Twilight had settled on the city, humid and heavy and speckled with the glow of streetlamps. She and Beatrice Henry—¬ Beatrice Bluebird, as she was known at the Nightingale, where she sang six nights a week—¬ moved through it with the practiced carefulness of two women who were used to navigating New York’s streets alone. Their steps were quick, but their eyes were quicker, always on the lookout for a man who might be trouble or a cop who might be trailing them.
The Nightingale paid off the police weekly, like any other dance hall or juice joint. But everyone who worked there knew to be wary just the same.
It was that wariness that sent a prickle of warning down Vivian’s back when they were two blocks from the Nightingale’s back entrance.
“Bea—¬ ” Vivian tossed out a hand to stop her friend in the middle of the sidewalk. A few steps ahead of them, a cat yowled as it ran out of a narrow alley. “You hear that?”
For a moment, the only sound out of the ordinary was the distant grumble of thunder. Then Vivian heard it again.
“Look a little closer, pal.” The voice was low and menacing, snaking out of the shadows and clearly not meant to be overheard. “I want to make sure you and me is on the same page.”

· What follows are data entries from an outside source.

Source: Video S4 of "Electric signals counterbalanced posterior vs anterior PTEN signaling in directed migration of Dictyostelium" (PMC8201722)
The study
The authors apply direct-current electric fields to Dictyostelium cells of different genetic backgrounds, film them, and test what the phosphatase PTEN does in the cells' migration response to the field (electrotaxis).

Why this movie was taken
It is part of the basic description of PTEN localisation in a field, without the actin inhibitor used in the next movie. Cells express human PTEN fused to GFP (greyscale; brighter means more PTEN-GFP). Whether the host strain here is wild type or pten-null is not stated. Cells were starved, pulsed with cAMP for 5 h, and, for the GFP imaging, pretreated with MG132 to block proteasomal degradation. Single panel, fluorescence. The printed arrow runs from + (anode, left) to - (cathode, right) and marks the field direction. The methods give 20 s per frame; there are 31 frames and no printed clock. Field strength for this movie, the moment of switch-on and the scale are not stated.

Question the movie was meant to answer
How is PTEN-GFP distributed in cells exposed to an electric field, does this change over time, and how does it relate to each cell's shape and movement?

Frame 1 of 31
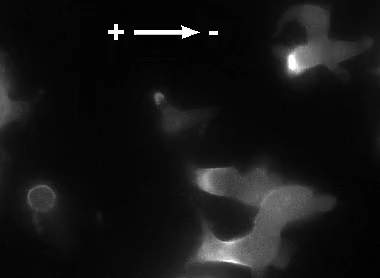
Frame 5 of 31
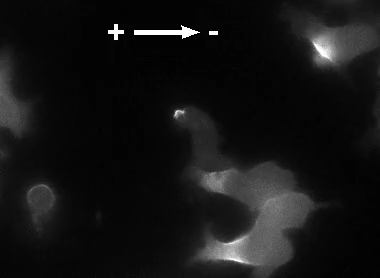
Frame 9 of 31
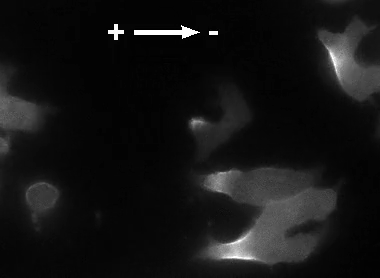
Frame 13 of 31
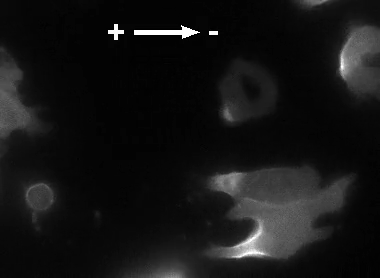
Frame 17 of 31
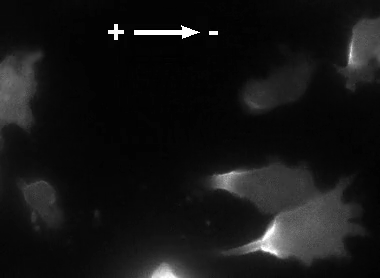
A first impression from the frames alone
Fronts repeatedly go to another cell's PTEN-rich rear and usually withdraw, as if streaming competes with the field. Seen: the small central cell turns across the field and reaches the neighbour's PTEN-rich tail (frames 3-5), then withdraws. The large cell sends an anode-ward lobe along the neighbour's underside toward the same tail, stops short and withdraws (11-15). The small cell later sends branches toward the upper cell's rear region (16, 22-28). The neighbour sends a thin process to the large cell's rear (31). Known: starved, pulsed Dictyostelium relays cAMP and streams head to tail. Inference: these excursions away from the field axis may be chemotactic, so PTEN-rich rears could mark local attractant sources that compete with the field. The notes weakened this idea after one event, but the pattern recurs. With few crowded cells, chance remains possible.

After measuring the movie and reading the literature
Cell arms meet neighbours, but not preferentially rears
In an electric field, one small amoeba twice stretches an arm to or near a neighbour's tail, but its 28 counted arms do so no more often than chance, so the film does not show cells being drawn to each other's rears.

Against the claim first: tests that would establish attraction to rears (blocked cAMP relay, or a cAMP reporter) cannot be run on these files, and the test that can be run came out negative. Of 28 protrusions of the small cell, 3 end within 30 px of a rear, against 3.65 when its own protrusions are shuffled between frames (P = 0.77; no excess at 45 or 60 px either).

Of the five listed encounters, two are real front-to-rear meetings. In frames 3-5 the small cell bends off the field axis and touches the neighbour's PTEN-bright tail; in frame 16 a thin process meets, or nearly meets, a tail spike of the upper cell. The first arm does not stop there: at frame 6 it runs past the tail toward the anode. The large cell's lobe slides along a flank, the late contact is with a horn no brighter than its cell while the sister arm goes to empty space, and the last process cannot be assigned. Other arms reached for nothing, or crossed a neighbour's front.

Protrusions follow the field (mean cosine 0.53) rather than the nearest rear (0.11; mirrored rear 0.31; p = 0.36). S7 (79 events, p = 0.84) and S6 (115 events, p = 0.92; a check, after cleaning a caption fragment) agree. Withdrawal is seen without contact too, though rates were not compared.

An ordinary account suffices. Fig. 2 labels this field 120 s and 240 s, which puts frames 3-5 near 160-200 s, when wild-type directedness is still rising in Fig. 4b (there at 10 V/cm, strength here unknown). Wild-type cells make about half of their pseudopods more than 30 degrees off the field (Fig. 6), and starved cells lose about 40% of theirs.

Against my reading: the early turn is well aimed (cosine 0.53 to the rear, mirror -0.32, five events), the cell is more off-axis than the paper's wild type (18 of 28 at 30-90 degrees against 30%; definitions differ), and the count would usually miss redirection of a quarter of the arms. In S6 a thread joins two cells and the follower points within 6.5 degrees of the leader, against 20 from the field; but it is one pair nearly along the field with no correlation over time.

The paper does not analyse neighbours. It used caffeine and perfusion in control experiments; whether here is not stated. Tail following on contact is known without a field. Seen: contacts by one cell. Untested: their cause.

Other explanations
(A) cAMP from rears competes with the field, about 0.12. For: starved pulsed cells; rear cAMP release and streaming are known (PMC9344532); f2-5 direction. Against: null tip counts and null direction in three movies; overshoot at f6; -0.47 in f6-15. The decisive tests (relay blocked by caffeine, ACA-null, fast perfusion, cAMP reporter) cannot be run on these files.

(B) Contact following or guidance along fibres/threads, about 0.10. For: f16 spike meeting; in S6 a thread already joins two cells at the first frame, and the rear cell's front points within a median 6.5 deg of the leader's nearest edge against 20 deg from the field, 27 samples. Against: one pair, correlation over time r = 0.06, leader nearly along the field, last five samples lost to merging, and no following after contacts in the main movie.

(C) Contact inhibition, about 0.03: free arms withdraw as well, and the f6 arm continued after contact. Withdrawal rates with and without contact were not counted.

(D) Halo or segmentation artefact: rejected by eye for f3-8; possible for ownership at f31 and for the late masks.

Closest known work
Nearest for the contacts: PMC7213982 (opened, passages): contact following locomotion; two colliding Dictyostelium cells either follow or do not; TgrB1-dependent. Same: front meets tail, variable outcome. Differs: no field.
Nearest for the explanation: PMC2668753 (opened, passages): splitting, de novo and lost pseudopods in 5 h-starved cells. Same behaviour; differs: no field or neighbours.
PMC9344532 (opened, passages): cAMP release from the rear and streaming; no field.
PMC3642071 (opened, passages): signal relay within an imposed cAMP gradient; chemical, not electric.
PMC7500600 (opened, passages): flow used in electrotaxis to remove cooperative cAMP signalling; contacts not scored in passages read.
PMC6679393 (opened; keywords gave nothing on streaming or caffeine).
PMC8307614 (abstract only): endogenous collectivity resists electrotaxis in mouse skin layers.
Left as new: nothing demonstrated; only the untested possibility that local cell guidance briefly overrides electrotaxis.

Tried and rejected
Rear, mirrored rear, nearest edge and field compared: rear no better than chance. Randomised-frame tip distance: no excess at 30, 45 or 60 px. Period split: positive early and late, negative between; made after seeing the data, so not used as proof. S6 first count was contaminated by a fragment of the caption; rerun clean, still null. S6 and S7 counts pool all cells, rounded ones included, and take the brightest point as rear. S6 tip angle: suggestive, collinear with the field. First masks leaked into halos and were cut by hand. Neighbour and large cell not counted: their shared border could not be segmented reliably.

“Viv—¬ ” Bea hissed, but Vivian couldn’t help herself; she took a step forward, just enough to peek down the alley.
Halfway down the narrow stretch of filthy brick walls, two men were just visible in the fast-¬ fading light. One had his back against a wall. He was the taller of the two, but he still shrank back from the menacing bulk of the second figure. That one loomed toward him, his wide shoulders cutting off any escape as he shoved some kind of paper toward the nervous man’s face.
“—told you, when I have something, I’ll let you—”
The menacing man shoved him against the wall, the gesture nearly careless enough to hide the violence of it. The voice broke off with a grunt of pain, but it had been enough. Usually, Vivian would have stayed far away from anything that sounded like a beating and wasn’t her business. But she recognized that voice.
“Don’t interrupt,” the menacing man snarled. “My boss don’t take kindly to rude fu—”
“It’s Spence,” Vivian hissed.
Bea tried to pull her away. “It’s not our business. We can tell Silence or Benny,” she whispered, naming two of the bruisers who worked at the Nightingale keeping customers—¬ and anyone else who needed it—¬ in line. “They’ll come handle it.”
“That’ll take too long.” Vivian shook her head, pulling away from Bea’s cautious hand and running down the alley toward trouble. “Hey! Leave him alone!”
The bruiser barely glanced over his shoulder at her, just cocked his fist back and drove it, almost casually, into the nervous man’s stomach. He doubled over, heaving and gasping for air, as his assailant tipped his hat mockingly. “We’ll be seeing you soon, boyo. You can count on it.”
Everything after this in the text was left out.